## Task item
In full and without alteration, print the entries that follow.

## Excerpted data
--------------------------------
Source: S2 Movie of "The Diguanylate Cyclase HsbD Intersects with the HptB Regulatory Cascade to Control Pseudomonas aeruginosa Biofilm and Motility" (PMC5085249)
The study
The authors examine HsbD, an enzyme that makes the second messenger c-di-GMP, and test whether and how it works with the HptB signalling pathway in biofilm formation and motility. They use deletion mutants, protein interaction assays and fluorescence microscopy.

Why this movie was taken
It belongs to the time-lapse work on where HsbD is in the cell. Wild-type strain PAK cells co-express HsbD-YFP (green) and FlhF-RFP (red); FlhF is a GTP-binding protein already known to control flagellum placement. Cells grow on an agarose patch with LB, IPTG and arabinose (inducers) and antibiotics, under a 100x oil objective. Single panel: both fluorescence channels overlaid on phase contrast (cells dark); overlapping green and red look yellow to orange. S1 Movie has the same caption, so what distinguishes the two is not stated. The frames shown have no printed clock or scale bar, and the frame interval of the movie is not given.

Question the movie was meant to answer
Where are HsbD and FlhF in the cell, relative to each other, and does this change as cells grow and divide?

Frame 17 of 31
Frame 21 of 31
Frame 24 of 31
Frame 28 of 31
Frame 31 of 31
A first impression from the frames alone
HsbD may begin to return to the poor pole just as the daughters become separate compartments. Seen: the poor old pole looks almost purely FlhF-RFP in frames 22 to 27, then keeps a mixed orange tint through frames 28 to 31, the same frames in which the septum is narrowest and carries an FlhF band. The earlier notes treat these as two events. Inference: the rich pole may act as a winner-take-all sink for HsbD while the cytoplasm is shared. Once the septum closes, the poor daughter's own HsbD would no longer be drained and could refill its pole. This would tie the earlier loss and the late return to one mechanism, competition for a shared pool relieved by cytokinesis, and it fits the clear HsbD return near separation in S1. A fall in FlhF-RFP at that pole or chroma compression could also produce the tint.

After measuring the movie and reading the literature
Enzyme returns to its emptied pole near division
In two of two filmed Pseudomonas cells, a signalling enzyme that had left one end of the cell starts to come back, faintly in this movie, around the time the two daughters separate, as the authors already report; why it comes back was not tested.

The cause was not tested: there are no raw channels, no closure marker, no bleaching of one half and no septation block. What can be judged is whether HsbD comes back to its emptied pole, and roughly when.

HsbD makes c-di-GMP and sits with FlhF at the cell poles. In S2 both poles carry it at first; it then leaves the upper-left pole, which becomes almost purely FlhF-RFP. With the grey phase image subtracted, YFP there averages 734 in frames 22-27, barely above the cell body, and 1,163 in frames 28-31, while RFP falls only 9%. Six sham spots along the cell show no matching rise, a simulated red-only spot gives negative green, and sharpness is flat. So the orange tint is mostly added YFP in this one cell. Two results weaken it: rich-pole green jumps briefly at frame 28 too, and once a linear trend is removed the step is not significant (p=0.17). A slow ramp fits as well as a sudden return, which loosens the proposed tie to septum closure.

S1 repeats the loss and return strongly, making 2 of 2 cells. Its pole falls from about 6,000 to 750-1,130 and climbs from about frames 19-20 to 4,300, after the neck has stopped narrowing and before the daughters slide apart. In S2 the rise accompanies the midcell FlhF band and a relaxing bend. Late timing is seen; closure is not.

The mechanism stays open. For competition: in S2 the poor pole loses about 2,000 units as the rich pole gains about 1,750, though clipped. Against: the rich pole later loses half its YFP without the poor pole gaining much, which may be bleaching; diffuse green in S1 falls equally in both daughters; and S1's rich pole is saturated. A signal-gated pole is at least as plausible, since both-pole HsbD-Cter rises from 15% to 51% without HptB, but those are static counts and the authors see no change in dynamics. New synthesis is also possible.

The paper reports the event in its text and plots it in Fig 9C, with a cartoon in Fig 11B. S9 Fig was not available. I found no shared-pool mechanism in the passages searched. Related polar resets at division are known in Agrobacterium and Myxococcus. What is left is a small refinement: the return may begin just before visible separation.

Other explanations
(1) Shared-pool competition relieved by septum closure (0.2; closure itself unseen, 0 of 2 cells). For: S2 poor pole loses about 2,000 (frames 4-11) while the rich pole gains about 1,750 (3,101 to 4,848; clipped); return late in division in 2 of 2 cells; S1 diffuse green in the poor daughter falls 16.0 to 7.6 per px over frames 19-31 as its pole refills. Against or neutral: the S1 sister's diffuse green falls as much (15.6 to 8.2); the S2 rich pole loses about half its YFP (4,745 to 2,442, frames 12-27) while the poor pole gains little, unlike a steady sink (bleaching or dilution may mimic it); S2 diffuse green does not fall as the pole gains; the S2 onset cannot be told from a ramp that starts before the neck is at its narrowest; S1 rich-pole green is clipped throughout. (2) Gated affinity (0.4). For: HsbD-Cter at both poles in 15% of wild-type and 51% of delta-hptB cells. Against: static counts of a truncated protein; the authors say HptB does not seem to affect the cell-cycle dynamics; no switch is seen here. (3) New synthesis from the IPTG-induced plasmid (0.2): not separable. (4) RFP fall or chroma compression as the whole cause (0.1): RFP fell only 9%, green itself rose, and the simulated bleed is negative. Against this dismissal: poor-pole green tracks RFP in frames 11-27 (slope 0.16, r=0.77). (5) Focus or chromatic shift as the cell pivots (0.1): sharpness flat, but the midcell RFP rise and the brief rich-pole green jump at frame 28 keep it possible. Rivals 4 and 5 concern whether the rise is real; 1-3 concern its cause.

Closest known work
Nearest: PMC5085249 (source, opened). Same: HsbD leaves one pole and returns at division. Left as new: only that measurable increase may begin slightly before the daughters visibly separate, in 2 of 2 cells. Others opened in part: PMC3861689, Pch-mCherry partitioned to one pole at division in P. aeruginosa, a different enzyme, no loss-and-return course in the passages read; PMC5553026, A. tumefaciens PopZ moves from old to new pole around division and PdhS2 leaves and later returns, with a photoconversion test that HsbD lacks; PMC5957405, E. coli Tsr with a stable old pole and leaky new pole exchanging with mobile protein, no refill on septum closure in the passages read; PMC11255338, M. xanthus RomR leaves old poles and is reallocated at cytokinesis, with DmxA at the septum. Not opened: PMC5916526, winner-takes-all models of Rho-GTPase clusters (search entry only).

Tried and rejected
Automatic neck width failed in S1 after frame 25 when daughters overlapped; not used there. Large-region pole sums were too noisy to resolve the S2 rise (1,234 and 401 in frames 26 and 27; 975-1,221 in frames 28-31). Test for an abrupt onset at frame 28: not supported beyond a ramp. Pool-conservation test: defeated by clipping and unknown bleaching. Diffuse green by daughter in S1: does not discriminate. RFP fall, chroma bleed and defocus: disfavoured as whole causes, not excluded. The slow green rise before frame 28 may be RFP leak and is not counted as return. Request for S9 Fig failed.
--------------------------------
## Response below
Source: S2 Movie of "The Diguanylate Cyclase HsbD Intersects with the HptB Regulatory Cascade to Control Pseudomonas aeruginosa Biofilm and Motility" (PMC5085249)
The study
The authors examine HsbD, an enzyme that makes the second messenger c-di-GMP, and test whether and how it works with the HptB signalling pathway in biofilm formation and motility. They use deletion mutants, protein interaction assays and fluorescence microscopy.

Why this movie was taken
It belongs to the time-lapse work on where HsbD is in the cell. Wild-type strain PAK cells co-express HsbD-YFP (green) and FlhF-RFP (red); FlhF is a GTP-binding protein already known to control flagellum placement. Cells grow on an agarose patch with LB, IPTG and arabinose (inducers) and antibiotics, under a 100x oil objective. Single panel: both fluorescence channels overlaid on phase contrast (cells dark); overlapping green and red look yellow to orange. S1 Movie has the same caption, so what distinguishes the two is not stated. The frames shown have no printed clock or scale bar, and the frame interval of the movie is not given.

Question the movie was meant to answer
Where are HsbD and FlhF in the cell, relative to each other, and does this change as cells grow and divide?

Frame 17 of 31
Frame 21 of 31
Frame 24 of 31
Frame 28 of 31
Frame 31 of 31
A first impression from the frames alone
HsbD may begin to return to the poor pole just as the daughters become separate compartments. Seen: the poor old pole looks almost purely FlhF-RFP in frames 22 to 27, then keeps a mixed orange tint through frames 28 to 31, the same frames in which the septum is narrowest and carries an FlhF band. The earlier notes treat these as two events. Inference: the rich pole may act as a winner-take-all sink for HsbD while the cytoplasm is shared. Once the septum closes, the poor daughter's own HsbD would no longer be drained and could refill its pole. This would tie the earlier loss and the late return to one mechanism, competition for a shared pool relieved by cytokinesis, and it fits the clear HsbD return near separation in S1. A fall in FlhF-RFP at that pole or chroma compression could also produce the tint.

After measuring the movie and reading the literature
Enzyme returns to its emptied pole near division
In two of two filmed Pseudomonas cells, a signalling enzyme that had left one end of the cell starts to come back, faintly in this movie, around the time the two daughters separate, as the authors already report; why it comes back was not tested.

The cause was not tested: there are no raw channels, no closure marker, no bleaching of one half and no septation block. What can be judged is whether HsbD comes back to its emptied pole, and roughly when.

HsbD makes c-di-GMP and sits with FlhF at the cell poles. In S2 both poles carry it at first; it then leaves the upper-left pole, which becomes almost purely FlhF-RFP. With the grey phase image subtracted, YFP there averages 734 in frames 22-27, barely above the cell body, and 1,163 in frames 28-31, while RFP falls only 9%. Six sham spots along the cell show no matching rise, a simulated red-only spot gives negative green, and sharpness is flat. So the orange tint is mostly added YFP in this one cell. Two results weaken it: rich-pole green jumps briefly at frame 28 too, and once a linear trend is removed the step is not significant (p=0.17). A slow ramp fits as well as a sudden return, which loosens the proposed tie to septum closure.

S1 repeats the loss and return strongly, making 2 of 2 cells. Its pole falls from about 6,000 to 750-1,130 and climbs from about frames 19-20 to 4,300, after the neck has stopped narrowing and before the daughters slide apart. In S2 the rise accompanies the midcell FlhF band and a relaxing bend. Late timing is seen; closure is not.

The mechanism stays open. For competition: in S2 the poor pole loses about 2,000 units as the rich pole gains about 1,750, though clipped. Against: the rich pole later loses half its YFP without the poor pole gaining much, which may be bleaching; diffuse green in S1 falls equally in both daughters; and S1's rich pole is saturated. A signal-gated pole is at least as plausible, since both-pole HsbD-Cter rises from 15% to 51% without HptB, but those are static counts and the authors see no change in dynamics. New synthesis is also possible.

The paper reports the event in its text and plots it in Fig 9C, with a cartoon in Fig 11B. S9 Fig was not available. I found no shared-pool mechanism in the passages searched. Related polar resets at division are known in Agrobacterium and Myxococcus. What is left is a small refinement: the return may begin just before visible separation.

Other explanations
(1) Shared-pool competition relieved by septum closure (0.2; closure itself unseen, 0 of 2 cells). For: S2 poor pole loses about 2,000 (frames 4-11) while the rich pole gains about 1,750 (3,101 to 4,848; clipped); return late in division in 2 of 2 cells; S1 diffuse green in the poor daughter falls 16.0 to 7.6 per px over frames 19-31 as its pole refills. Against or neutral: the S1 sister's diffuse green falls as much (15.6 to 8.2); the S2 rich pole loses about half its YFP (4,745 to 2,442, frames 12-27) while the poor pole gains little, unlike a steady sink (bleaching or dilution may mimic it); S2 diffuse green does not fall as the pole gains; the S2 onset cannot be told from a ramp that starts before the neck is at its narrowest; S1 rich-pole green is clipped throughout. (2) Gated affinity (0.4). For: HsbD-Cter at both poles in 15% of wild-type and 51% of delta-hptB cells. Against: static counts of a truncated protein; the authors say HptB does not seem to affect the cell-cycle dynamics; no switch is seen here. (3) New synthesis from the IPTG-induced plasmid (0.2): not separable. (4) RFP fall or chroma compression as the whole cause (0.1): RFP fell only 9%, green itself rose, and the simulated bleed is negative. Against this dismissal: poor-pole green tracks RFP in frames 11-27 (slope 0.16, r=0.77). (5) Focus or chromatic shift as the cell pivots (0.1): sharpness flat, but the midcell RFP rise and the brief rich-pole green jump at frame 28 keep it possible. Rivals 4 and 5 concern whether the rise is real; 1-3 concern its cause.

Closest known work
Nearest: PMC5085249 (source, opened). Same: HsbD leaves one pole and returns at division. Left as new: only that measurable increase may begin slightly before the daughters visibly separate, in 2 of 2 cells. Others opened in part: PMC3861689, Pch-mCherry partitioned to one pole at division in P. aeruginosa, a different enzyme, no loss-and-return course in the passages read; PMC5553026, A. tumefaciens PopZ moves from old to new pole around division and PdhS2 leaves and later returns, with a photoconversion test that HsbD lacks; PMC5957405, E. coli Tsr with a stable old pole and leaky new pole exchanging with mobile protein, no refill on septum closure in the passages read; PMC11255338, M. xanthus RomR leaves old poles and is reallocated at cytokinesis, with DmxA at the septum. Not opened: PMC5916526, winner-takes-all models of Rho-GTPase clusters (search entry only).

Tried and rejected
Automatic neck width failed in S1 after frame 25 when daughters overlapped; not used there. Large-region pole sums were too noisy to resolve the S2 rise (1,234 and 401 in frames 26 and 27; 975-1,221 in frames 28-31). Test for an abrupt onset at frame 28: not supported beyond a ramp. Pool-conservation test: defeated by clipping and unknown bleaching. Diffuse green by daughter in S1: does not discriminate. RFP fall, chroma bleed and defocus: disfavoured as whole causes, not excluded. The slow green rise before frame 28 may be RFP leak and is not counted as return. Request for S9 Fig failed.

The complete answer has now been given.